Meechan Geraldine, Collins John, Petrie Keith
Department of Health Psychology, Faculty of Medical and Health Sciences, University of Auckland, New Zealand.
N Z Med J. 2002 Nov 22;115(1166):U257.
To investigate the extent of patient delay in new patients with self-detected breast symptoms referred to a specialist breast clinic. To examine the association between delay and sociodemographic factors, the practice of breast self-examination (BSE), how the breast symptom was discovered, and personal experience of breast cancer in family and friends.
Eighty five women referred to the South Auckland Health Breast Clinic completed a questionnaire and interview after arrival at the clinic and prior to their consultation with the medical specialist. Delay was measured as the time interval between initial self-detection of a breast symptom and first contact with a general practitioner (GP) for evaluation of the symptom. Analysis of patient characteristics and delay time was conducted using Pearson product moment correlations, t-test for independent samples and one way analysis of variance (ANOVA) where appropriate.

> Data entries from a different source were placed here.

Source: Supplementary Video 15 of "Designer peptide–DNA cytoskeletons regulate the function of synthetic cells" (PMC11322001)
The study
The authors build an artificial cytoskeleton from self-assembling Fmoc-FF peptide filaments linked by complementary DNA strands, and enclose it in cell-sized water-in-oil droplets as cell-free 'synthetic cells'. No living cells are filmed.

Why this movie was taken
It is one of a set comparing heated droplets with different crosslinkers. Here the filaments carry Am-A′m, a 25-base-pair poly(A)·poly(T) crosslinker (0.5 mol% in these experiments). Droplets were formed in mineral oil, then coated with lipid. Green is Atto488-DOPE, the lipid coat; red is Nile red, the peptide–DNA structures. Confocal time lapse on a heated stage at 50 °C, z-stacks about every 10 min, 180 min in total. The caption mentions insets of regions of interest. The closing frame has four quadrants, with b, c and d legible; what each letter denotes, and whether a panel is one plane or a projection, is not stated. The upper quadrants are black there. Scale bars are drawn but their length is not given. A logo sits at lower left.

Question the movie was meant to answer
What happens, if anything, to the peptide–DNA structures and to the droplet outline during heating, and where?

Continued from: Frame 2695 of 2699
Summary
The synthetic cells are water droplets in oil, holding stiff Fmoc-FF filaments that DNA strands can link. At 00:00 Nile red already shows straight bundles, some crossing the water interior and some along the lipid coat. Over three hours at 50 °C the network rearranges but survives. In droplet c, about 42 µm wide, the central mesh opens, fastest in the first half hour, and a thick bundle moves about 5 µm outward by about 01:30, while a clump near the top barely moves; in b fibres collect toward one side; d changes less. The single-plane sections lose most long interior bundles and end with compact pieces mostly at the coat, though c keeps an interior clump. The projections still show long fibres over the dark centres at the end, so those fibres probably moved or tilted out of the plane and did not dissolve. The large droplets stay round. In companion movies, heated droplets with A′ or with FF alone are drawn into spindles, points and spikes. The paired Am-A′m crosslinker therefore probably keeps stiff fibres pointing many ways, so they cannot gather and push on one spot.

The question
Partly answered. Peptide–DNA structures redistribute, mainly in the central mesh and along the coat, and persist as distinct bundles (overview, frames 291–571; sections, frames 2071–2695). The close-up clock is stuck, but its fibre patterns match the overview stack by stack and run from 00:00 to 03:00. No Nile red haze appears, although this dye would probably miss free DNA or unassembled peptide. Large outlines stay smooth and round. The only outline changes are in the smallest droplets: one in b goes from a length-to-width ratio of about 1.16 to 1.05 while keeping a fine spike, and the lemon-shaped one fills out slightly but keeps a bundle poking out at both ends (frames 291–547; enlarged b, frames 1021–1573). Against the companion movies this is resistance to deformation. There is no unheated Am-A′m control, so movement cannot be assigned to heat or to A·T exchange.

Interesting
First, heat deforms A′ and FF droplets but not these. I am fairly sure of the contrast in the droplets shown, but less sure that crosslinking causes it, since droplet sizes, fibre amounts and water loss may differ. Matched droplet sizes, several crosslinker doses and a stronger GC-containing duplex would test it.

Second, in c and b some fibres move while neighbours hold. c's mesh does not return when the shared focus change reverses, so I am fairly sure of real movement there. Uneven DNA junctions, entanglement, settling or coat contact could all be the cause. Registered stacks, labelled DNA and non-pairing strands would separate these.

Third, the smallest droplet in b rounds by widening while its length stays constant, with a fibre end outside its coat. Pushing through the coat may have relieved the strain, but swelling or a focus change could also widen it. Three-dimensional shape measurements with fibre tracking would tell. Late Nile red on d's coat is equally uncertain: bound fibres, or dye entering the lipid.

The median delay time between initial breast symptom detection and seeing a GP was 14 days. Of the total sample of 85 women, 40% had seen their doctor within 7 days, 52% within 14 days, 69% within 30 days, and 14% had waited over 90 days. Delay time was not significantly associated with any sociodemographic factors. No difference in delay time was found between the ethnic groups of European, Maori or Pacific women. No difference in delay was shown between those women who performed regular BSE and those who did not. However, women who discovered their breast symptom by chance or through BSE had a shorter delay time than women experiencing breast pain. Although experience of a friend or family member with breast cancer was not significantly associated with delay, there was a trend for women who had a family member with breast cancer to have a longer delay time before seeing their GP.

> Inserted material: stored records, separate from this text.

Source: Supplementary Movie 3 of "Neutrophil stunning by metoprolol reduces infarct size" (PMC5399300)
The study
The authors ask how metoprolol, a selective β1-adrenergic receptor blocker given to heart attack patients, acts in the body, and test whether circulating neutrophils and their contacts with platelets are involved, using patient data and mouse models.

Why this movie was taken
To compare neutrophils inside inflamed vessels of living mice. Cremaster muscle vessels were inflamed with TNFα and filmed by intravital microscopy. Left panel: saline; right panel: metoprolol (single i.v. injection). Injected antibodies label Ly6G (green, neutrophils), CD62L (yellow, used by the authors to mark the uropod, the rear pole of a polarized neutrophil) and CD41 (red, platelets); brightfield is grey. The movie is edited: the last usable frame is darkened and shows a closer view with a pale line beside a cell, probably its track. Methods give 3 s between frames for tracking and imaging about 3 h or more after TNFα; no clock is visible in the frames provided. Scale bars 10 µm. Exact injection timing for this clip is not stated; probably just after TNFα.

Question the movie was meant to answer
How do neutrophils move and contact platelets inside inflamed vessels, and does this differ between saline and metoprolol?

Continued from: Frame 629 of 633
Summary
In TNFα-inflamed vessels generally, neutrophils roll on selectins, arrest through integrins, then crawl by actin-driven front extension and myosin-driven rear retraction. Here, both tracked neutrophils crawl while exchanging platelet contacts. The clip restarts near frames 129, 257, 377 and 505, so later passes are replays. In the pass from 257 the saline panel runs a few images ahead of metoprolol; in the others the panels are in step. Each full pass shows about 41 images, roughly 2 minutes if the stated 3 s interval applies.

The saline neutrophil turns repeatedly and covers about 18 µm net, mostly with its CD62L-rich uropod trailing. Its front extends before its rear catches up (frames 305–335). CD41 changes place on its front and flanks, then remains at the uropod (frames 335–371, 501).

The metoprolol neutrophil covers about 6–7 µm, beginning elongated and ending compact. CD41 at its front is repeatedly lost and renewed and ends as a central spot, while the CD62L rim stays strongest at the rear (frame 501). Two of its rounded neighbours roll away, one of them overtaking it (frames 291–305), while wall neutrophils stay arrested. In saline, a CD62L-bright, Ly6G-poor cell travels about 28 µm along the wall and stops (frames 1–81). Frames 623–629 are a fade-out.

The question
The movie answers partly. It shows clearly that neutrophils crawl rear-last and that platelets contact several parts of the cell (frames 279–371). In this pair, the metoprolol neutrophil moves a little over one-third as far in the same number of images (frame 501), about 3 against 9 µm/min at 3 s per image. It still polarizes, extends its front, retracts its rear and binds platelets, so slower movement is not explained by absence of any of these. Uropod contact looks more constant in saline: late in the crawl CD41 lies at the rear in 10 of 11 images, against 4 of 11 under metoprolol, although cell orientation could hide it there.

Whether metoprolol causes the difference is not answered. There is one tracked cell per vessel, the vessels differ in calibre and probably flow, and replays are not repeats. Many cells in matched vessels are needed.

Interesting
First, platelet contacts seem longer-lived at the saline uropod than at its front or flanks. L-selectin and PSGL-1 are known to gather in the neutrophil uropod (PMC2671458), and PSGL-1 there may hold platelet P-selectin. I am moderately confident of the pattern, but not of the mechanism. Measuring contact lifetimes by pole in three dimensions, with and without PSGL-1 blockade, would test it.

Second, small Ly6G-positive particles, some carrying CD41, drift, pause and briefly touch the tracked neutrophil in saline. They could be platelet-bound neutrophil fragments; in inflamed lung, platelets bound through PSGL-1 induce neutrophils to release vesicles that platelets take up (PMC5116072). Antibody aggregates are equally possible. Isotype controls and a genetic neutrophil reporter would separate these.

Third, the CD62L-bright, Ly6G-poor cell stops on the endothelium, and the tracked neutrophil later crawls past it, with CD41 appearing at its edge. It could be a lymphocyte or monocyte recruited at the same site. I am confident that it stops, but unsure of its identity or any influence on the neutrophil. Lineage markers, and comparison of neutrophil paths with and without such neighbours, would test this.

This study is the first in New Zealand to investigate the extent of patient delay for women with self-detected breast symptoms and the factors influencing this delay. The majority of women saw their doctor within one month of self-detection of a breast symptom, however 14% delayed over three months before seeing their GP. Women who had a family member with breast cancer tended to respond to their breast symptom by delaying seeking medical attention, suggesting that risk perceptions of developing breast cancer may influence delay times in seeking medical help. Results from this study are taken from women referred by their GP to a specialist breast clinic. Certainly, further clarification of the factors that influence delay involving broader patient groups is vital to the development of public education initiatives aiming to encourage women to seek prompt medical evaluation of breast symptoms.
调查自我发现乳房症状的新患者转诊至专科乳腺诊所时患者延迟的程度。研究延迟与社会人口统计学因素、乳房自我检查(BSE)的实践、乳房症状的发现方式以及家人和朋友的乳腺癌个人经历之间的关联。

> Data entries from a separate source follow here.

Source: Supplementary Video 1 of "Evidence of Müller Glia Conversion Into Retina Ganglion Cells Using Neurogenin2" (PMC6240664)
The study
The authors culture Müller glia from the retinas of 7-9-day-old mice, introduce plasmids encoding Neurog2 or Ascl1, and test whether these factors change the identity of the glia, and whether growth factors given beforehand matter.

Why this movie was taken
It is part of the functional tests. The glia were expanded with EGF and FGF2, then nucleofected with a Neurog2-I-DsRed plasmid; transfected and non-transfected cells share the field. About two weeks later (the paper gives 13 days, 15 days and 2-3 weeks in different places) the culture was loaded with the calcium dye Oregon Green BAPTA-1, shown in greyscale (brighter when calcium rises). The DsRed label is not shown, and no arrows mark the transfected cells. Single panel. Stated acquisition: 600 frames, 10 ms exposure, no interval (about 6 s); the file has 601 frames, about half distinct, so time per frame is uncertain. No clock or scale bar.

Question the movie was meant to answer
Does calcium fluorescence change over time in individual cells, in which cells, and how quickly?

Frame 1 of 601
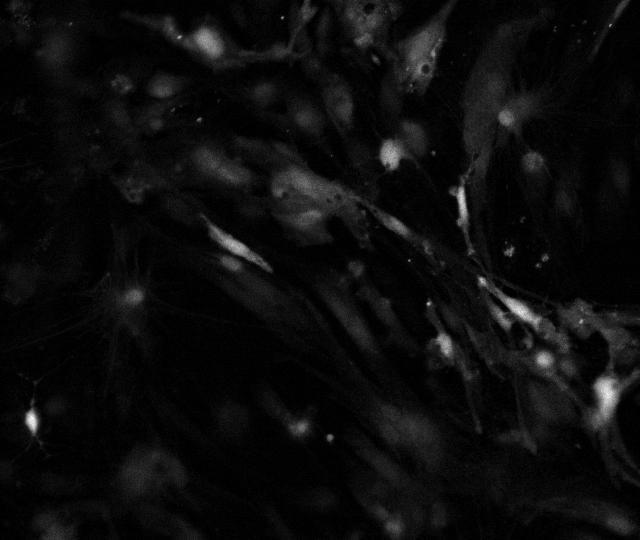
This culture mixes Müller glia, the radial support cells of the retina, with sister cells that received Neurog2, a proneural bHLH transcription factor that can switch on neuronal genes. The test is functional: has any cell acquired neuron-like calcium signalling? In neurons generally, action potentials open voltage-gated calcium channels, so somatic calcium jumps within milliseconds and decays over hundreds of milliseconds to seconds as pumps and exchangers clear it. Glial calcium usually rises more slowly, often through IP3-driven release from the endoplasmic reticulum; in Müller glia of the developing mouse retina, transients last about 3-5 s (PMC4566075).

The population is already heterogeneous in form. Broad, flat, dim cells lie in aligned sheets, as expected of spread glia, and two star-shaped cells send out many fine straight processes. Among them sit bright spindle-shaped cells, compact rounded somata with thin processes, and a small bright branched cell in open space. The slender, compact shapes are compatible with neuronal conversion, but without DsRed none can be called transfected.

Oregon Green BAPTA-1 fills the cells, but a single frame cannot reveal activity: a compact soma may look bright because it is thick or well loaded, as well as because its calcium is high. This frame therefore provides each cell's starting level, against which only changes over time will count.

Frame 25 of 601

转诊至南奥克兰健康乳腺诊所的85名女性在抵达诊所后、与医学专家会诊前完成了一份问卷并接受了访谈。延迟时间以首次自我发现乳房症状与首次联系全科医生(GP)评估症状之间的时间间隔来衡量。在适当的情况下,使用Pearson积差相关、独立样本t检验和单因素方差分析(ANOVA)对患者特征和延迟时间进行分析。
从最初发现乳房症状到看全科医生的中位延迟时间为14天。在85名女性的总样本中,40%的女性在7天内看了医生,52%在14天内,69%在30天内,14%等待了超过90天。延迟时间与任何社会人口统计学因素均无显著关联。欧洲、毛利或太平洋族裔女性之间的延迟时间没有差异。定期进行乳房自我检查的女性和未进行乳房自我检查的女性之间在延迟时间上没有差异。然而,偶然发现或通过乳房自我检查发现乳房症状的女性比经历乳房疼痛的女性延迟时间更短。虽然朋友或家人患乳腺癌的经历与延迟没有显著关联,但有家庭成员患乳腺癌的女性在看全科医生之前延迟时间有延长的趋势。
本研究是新西兰首次调查自我发现乳房症状的女性患者延迟的程度以及影响这种延迟的因素。大多数女性在自我发现乳房症状后的一个月内看了医生,然而14%的女性在看全科医生之前延迟了三个月以上。有家庭成员患乳腺癌的女性倾向于通过延迟寻求医疗帮助来应对乳房症状,这表明对患乳腺癌风险的认知可能会影响寻求医疗帮助的延迟时间。本研究结果来自全科医生转诊至专科乳腺诊所的女性。当然,进一步阐明影响延迟的因素,涉及更广泛的患者群体,对于制定旨在鼓励女性对乳房症状进行及时医疗评估的公共教育举措至关重要。